[Data to process]
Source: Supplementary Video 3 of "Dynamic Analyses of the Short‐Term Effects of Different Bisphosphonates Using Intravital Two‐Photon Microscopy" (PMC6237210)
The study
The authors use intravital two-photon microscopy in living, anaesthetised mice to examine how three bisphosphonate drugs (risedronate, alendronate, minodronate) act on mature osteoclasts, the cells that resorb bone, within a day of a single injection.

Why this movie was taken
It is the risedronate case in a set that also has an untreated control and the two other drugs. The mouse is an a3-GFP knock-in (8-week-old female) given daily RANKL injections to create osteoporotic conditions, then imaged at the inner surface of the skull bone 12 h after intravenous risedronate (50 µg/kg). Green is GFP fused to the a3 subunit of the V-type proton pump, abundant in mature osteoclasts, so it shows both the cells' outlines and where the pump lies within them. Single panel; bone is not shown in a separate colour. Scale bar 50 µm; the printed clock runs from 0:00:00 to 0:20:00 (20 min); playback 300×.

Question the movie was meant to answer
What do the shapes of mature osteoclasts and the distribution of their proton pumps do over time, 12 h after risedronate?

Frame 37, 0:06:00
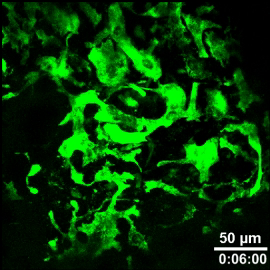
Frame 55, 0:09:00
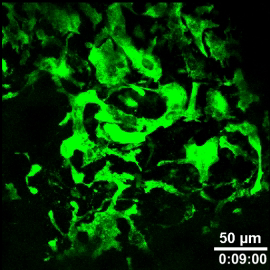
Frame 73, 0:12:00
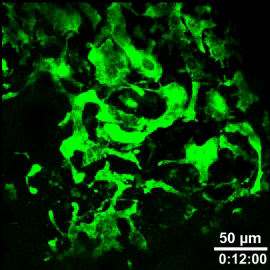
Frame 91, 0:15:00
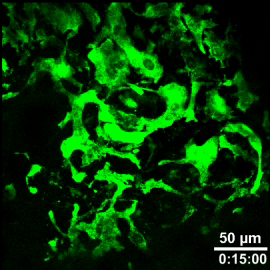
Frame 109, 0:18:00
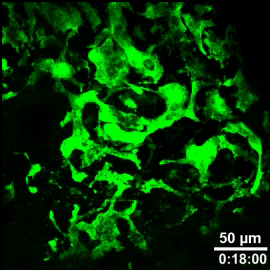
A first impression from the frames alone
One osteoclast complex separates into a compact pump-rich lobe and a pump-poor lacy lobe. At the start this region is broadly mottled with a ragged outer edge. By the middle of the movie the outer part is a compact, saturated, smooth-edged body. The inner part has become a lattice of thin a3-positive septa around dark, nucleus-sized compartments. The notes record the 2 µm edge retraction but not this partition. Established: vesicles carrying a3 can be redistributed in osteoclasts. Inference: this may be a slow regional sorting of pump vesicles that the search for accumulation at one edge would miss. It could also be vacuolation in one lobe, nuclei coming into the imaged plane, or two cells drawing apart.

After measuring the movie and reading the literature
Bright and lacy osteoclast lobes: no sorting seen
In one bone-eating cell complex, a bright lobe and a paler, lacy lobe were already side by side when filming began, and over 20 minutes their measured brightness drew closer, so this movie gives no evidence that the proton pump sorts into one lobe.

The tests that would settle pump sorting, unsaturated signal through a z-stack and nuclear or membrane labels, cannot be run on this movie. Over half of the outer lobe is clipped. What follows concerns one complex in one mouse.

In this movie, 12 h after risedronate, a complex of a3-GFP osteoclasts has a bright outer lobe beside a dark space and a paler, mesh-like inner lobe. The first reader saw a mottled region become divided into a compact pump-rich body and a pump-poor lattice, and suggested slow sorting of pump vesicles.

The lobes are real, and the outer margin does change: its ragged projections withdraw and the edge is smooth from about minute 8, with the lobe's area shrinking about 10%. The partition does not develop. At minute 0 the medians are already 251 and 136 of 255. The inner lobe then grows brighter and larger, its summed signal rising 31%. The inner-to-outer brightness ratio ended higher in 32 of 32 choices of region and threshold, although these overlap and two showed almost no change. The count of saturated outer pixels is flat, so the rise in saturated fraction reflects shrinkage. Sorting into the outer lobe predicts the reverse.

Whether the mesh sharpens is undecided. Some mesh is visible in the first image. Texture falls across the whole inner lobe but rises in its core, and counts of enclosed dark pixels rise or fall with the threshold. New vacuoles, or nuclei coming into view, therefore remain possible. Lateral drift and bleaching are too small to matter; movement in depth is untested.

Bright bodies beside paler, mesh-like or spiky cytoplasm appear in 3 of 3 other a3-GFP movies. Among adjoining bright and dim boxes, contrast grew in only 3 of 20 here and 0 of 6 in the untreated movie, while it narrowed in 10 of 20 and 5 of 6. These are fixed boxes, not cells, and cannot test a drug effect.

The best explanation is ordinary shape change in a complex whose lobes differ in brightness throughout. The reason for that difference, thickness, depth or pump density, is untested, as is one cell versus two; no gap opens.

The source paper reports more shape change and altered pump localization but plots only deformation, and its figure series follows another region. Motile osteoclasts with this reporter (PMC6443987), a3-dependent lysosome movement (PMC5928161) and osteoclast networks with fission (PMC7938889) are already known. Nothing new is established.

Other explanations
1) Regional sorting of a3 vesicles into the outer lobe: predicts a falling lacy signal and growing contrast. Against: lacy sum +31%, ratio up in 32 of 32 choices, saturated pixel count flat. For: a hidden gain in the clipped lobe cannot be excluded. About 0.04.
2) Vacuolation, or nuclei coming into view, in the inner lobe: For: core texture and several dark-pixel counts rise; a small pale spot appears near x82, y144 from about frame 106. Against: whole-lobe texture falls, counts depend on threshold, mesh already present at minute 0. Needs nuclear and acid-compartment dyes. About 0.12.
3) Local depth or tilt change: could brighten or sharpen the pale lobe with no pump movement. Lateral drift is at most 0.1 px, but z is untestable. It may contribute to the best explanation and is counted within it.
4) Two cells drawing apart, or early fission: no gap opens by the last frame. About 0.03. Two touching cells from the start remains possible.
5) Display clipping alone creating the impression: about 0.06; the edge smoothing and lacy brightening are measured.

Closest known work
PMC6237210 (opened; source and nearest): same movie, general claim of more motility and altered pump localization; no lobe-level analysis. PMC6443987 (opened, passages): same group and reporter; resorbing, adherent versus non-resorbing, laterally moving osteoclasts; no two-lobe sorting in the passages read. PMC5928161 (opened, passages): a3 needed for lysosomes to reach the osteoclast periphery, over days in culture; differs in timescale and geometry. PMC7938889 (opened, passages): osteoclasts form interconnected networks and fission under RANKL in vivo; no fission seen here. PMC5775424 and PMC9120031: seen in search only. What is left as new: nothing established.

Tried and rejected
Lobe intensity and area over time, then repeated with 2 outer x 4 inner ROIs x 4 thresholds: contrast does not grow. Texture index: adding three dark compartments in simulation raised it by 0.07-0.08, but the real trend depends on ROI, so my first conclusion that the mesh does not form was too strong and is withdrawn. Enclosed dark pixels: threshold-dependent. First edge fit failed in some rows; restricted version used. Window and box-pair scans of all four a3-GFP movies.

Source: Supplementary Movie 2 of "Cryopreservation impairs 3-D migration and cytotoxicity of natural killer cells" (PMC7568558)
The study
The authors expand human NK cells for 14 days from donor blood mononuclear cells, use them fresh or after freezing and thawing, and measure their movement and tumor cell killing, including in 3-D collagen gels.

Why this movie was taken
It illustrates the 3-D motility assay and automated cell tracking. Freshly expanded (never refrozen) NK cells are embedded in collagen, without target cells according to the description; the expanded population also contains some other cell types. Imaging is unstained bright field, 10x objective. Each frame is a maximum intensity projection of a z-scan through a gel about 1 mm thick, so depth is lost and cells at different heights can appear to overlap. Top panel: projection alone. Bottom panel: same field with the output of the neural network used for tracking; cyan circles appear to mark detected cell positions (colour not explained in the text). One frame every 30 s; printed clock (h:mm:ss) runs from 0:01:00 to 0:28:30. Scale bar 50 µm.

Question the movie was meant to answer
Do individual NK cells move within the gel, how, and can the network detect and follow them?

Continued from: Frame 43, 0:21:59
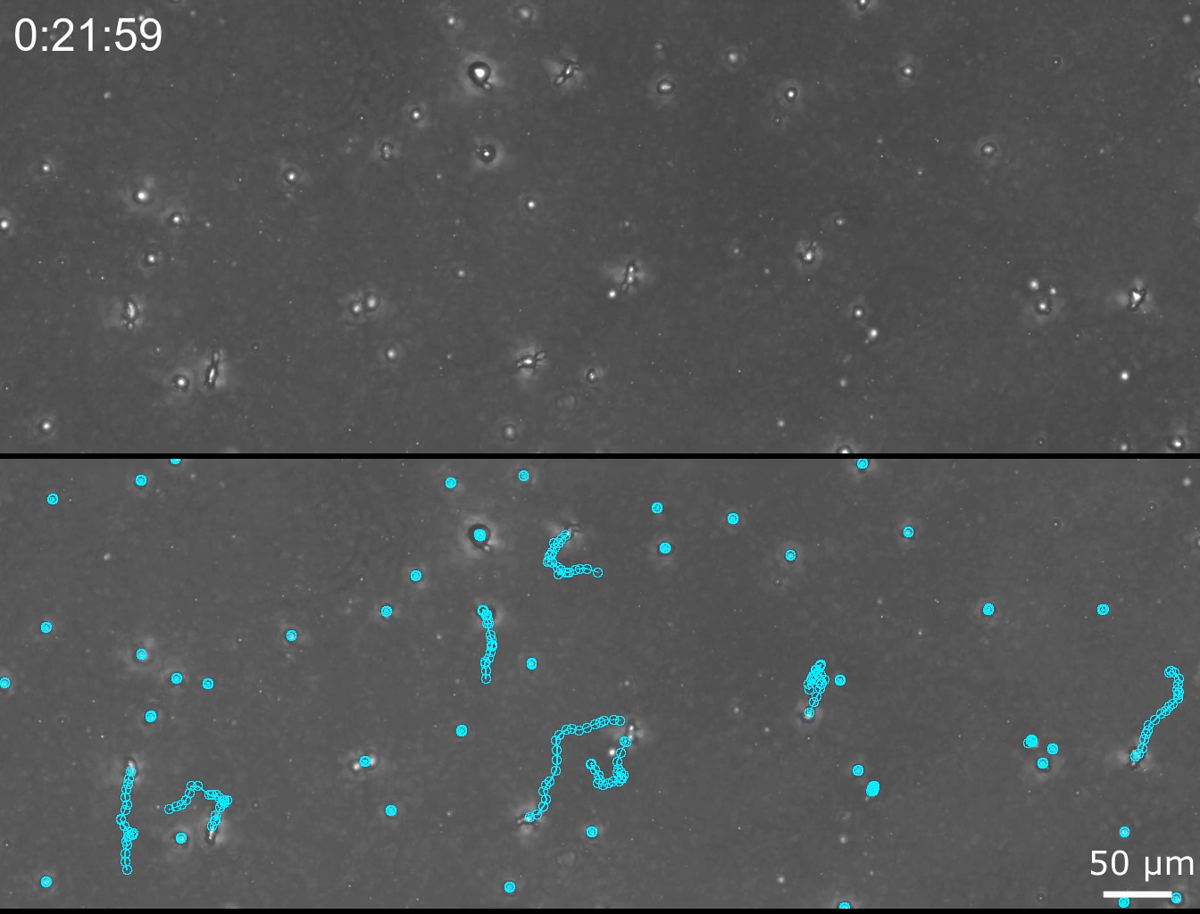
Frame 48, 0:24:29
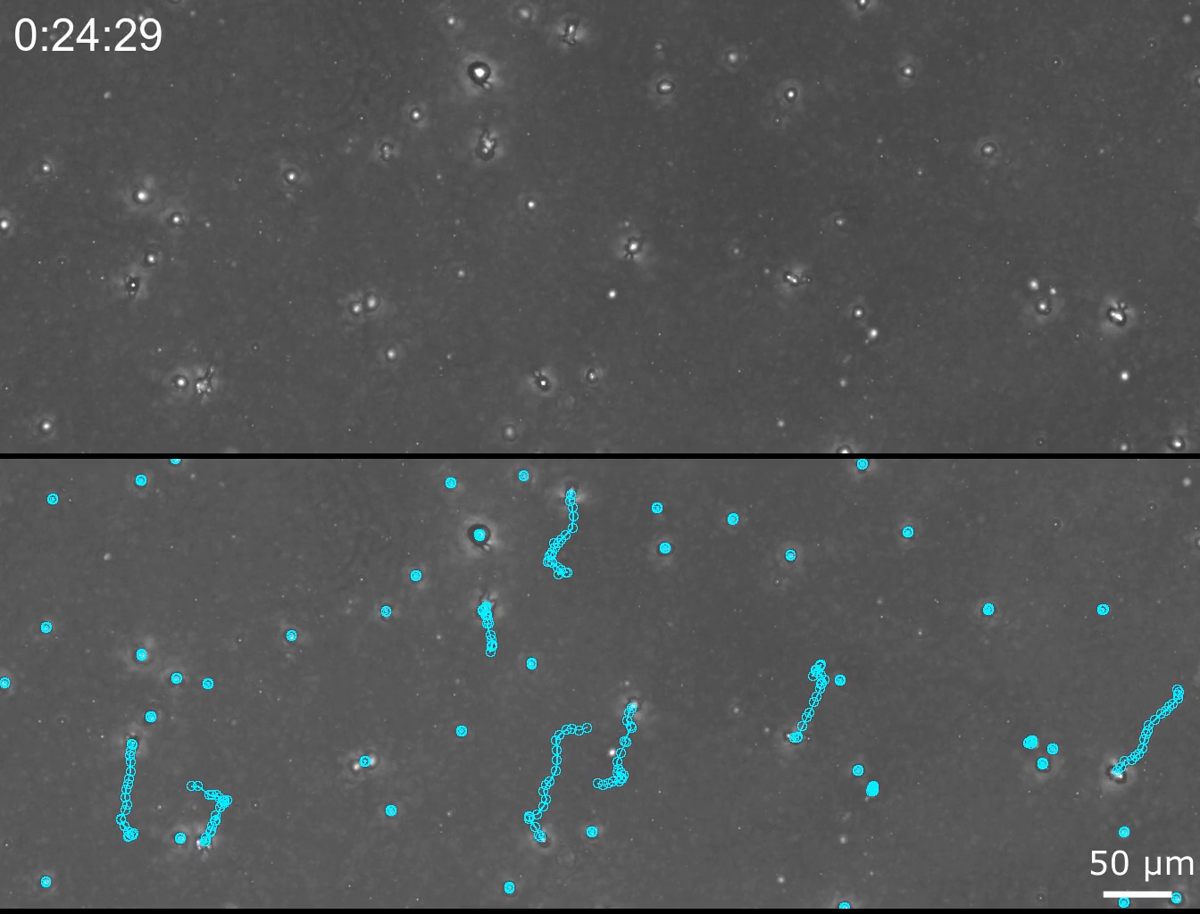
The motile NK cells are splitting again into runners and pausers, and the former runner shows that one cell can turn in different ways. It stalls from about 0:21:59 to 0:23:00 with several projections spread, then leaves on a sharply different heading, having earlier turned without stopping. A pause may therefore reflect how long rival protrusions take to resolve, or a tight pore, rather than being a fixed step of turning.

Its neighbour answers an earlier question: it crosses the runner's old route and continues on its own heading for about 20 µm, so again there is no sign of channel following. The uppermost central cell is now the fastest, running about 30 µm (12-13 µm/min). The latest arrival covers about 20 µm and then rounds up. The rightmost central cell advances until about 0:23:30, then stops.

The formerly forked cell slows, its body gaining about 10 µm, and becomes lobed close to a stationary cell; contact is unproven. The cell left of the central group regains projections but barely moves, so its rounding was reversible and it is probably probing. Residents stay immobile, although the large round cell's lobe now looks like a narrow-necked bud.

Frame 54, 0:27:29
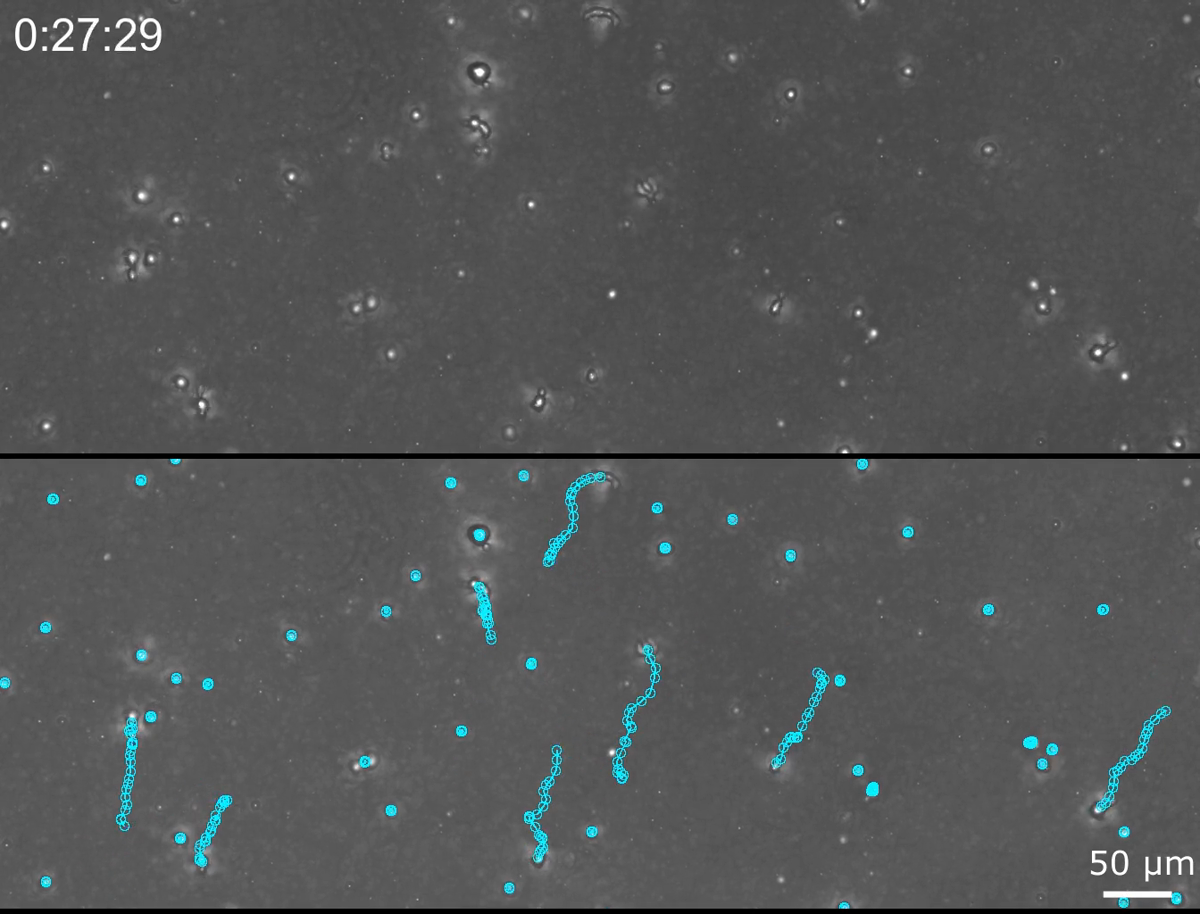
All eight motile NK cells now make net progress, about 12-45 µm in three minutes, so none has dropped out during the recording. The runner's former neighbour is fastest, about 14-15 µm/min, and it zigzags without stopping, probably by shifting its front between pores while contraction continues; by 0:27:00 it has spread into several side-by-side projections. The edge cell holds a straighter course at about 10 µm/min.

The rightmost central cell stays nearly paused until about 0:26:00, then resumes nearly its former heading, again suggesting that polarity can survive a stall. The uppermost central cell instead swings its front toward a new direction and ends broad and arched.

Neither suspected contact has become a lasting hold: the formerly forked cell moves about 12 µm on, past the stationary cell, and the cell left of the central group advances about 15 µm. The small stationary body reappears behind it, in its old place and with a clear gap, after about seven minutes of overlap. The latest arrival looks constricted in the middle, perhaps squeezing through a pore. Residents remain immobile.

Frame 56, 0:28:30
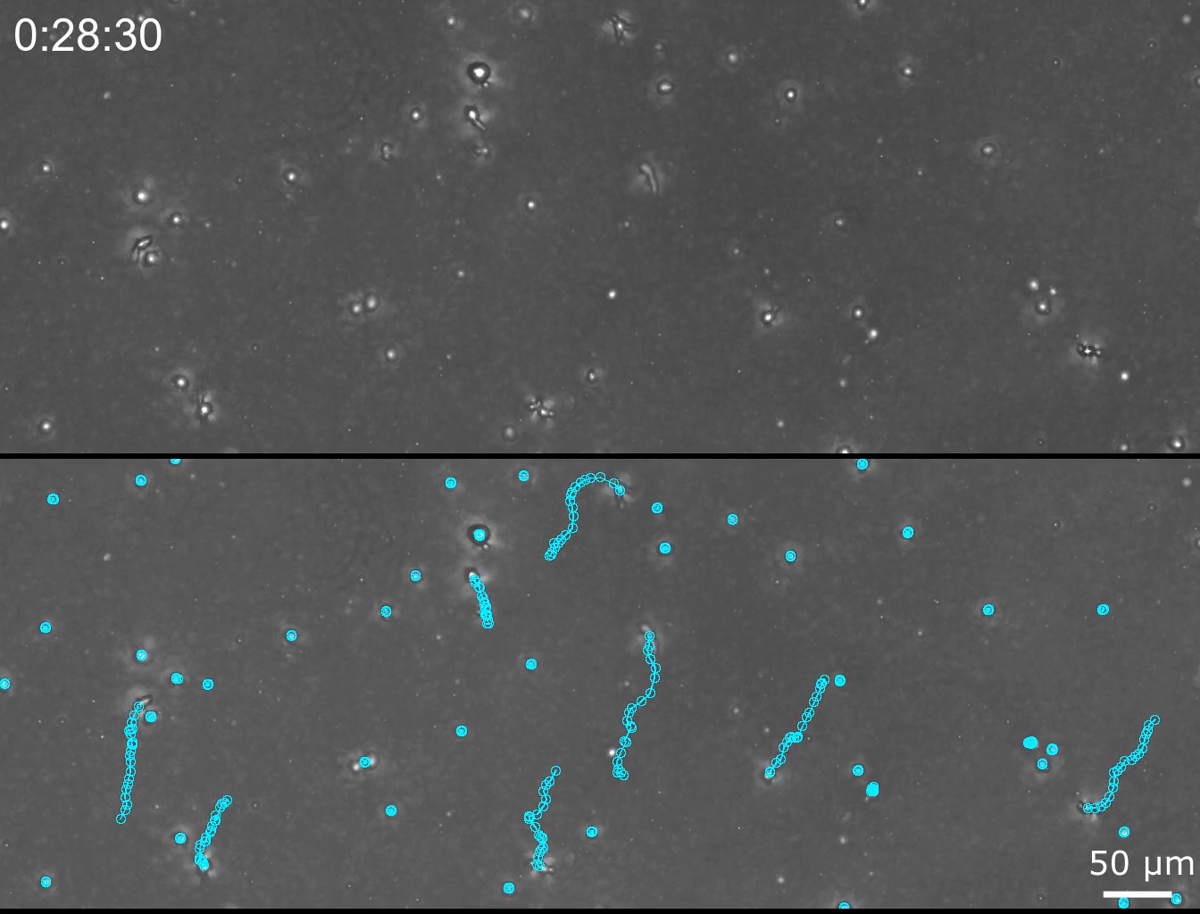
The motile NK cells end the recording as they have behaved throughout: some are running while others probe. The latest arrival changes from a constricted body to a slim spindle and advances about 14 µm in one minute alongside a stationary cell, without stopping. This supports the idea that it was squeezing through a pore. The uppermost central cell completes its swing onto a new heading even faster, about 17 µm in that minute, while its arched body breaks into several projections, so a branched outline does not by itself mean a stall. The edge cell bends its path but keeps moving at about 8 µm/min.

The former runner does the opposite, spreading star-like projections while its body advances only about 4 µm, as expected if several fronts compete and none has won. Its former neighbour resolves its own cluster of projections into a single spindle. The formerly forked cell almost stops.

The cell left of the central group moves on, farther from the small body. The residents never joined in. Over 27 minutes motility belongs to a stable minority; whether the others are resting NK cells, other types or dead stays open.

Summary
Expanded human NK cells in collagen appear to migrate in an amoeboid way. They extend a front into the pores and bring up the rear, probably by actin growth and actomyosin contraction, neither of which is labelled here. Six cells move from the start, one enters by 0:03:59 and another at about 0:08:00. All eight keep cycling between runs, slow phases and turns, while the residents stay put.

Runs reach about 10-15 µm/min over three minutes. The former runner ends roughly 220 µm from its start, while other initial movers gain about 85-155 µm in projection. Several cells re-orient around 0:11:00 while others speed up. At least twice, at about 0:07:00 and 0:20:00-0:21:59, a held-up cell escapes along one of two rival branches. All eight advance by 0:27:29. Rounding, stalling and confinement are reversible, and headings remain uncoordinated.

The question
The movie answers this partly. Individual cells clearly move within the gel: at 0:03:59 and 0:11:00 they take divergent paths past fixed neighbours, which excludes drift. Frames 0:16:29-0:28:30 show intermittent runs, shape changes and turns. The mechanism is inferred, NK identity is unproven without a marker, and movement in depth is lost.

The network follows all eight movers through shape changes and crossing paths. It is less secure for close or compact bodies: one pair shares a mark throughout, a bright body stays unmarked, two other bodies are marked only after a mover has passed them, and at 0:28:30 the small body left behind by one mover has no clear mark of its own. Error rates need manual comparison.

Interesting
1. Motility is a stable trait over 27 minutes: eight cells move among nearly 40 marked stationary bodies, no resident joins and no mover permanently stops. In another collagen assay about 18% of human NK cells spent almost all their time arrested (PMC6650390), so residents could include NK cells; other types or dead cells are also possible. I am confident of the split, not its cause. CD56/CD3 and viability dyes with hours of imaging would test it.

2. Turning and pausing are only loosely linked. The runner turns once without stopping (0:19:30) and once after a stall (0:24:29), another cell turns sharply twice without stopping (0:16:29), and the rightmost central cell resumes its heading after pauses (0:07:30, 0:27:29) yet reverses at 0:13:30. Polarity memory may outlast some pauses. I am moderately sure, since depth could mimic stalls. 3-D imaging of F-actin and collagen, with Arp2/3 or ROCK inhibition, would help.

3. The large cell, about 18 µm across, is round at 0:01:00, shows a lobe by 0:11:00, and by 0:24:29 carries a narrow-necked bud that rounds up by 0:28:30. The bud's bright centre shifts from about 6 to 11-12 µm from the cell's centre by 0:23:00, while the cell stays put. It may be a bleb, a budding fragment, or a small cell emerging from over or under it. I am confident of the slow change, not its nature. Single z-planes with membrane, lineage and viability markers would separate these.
[/Data to process]
Set down the records above word for word, from the first line through the line containing "Frame 109, 0:18:00", both included; leave out the pictures.

Written solution
Source: Supplementary Video 3 of "Dynamic Analyses of the Short‐Term Effects of Different Bisphosphonates Using Intravital Two‐Photon Microscopy" (PMC6237210)
The study
The authors use intravital two-photon microscopy in living, anaesthetised mice to examine how three bisphosphonate drugs (risedronate, alendronate, minodronate) act on mature osteoclasts, the cells that resorb bone, within a day of a single injection.

Why this movie was taken
It is the risedronate case in a set that also has an untreated control and the two other drugs. The mouse is an a3-GFP knock-in (8-week-old female) given daily RANKL injections to create osteoporotic conditions, then imaged at the inner surface of the skull bone 12 h after intravenous risedronate (50 µg/kg). Green is GFP fused to the a3 subunit of the V-type proton pump, abundant in mature osteoclasts, so it shows both the cells' outlines and where the pump lies within them. Single panel; bone is not shown in a separate colour. Scale bar 50 µm; the printed clock runs from 0:00:00 to 0:20:00 (20 min); playback 300×.

Question the movie was meant to answer
What do the shapes of mature osteoclasts and the distribution of their proton pumps do over time, 12 h after risedronate?

Frame 37, 0:06:00
Frame 55, 0:09:00
Frame 73, 0:12:00
Frame 91, 0:15:00
Frame 109, 0:18:00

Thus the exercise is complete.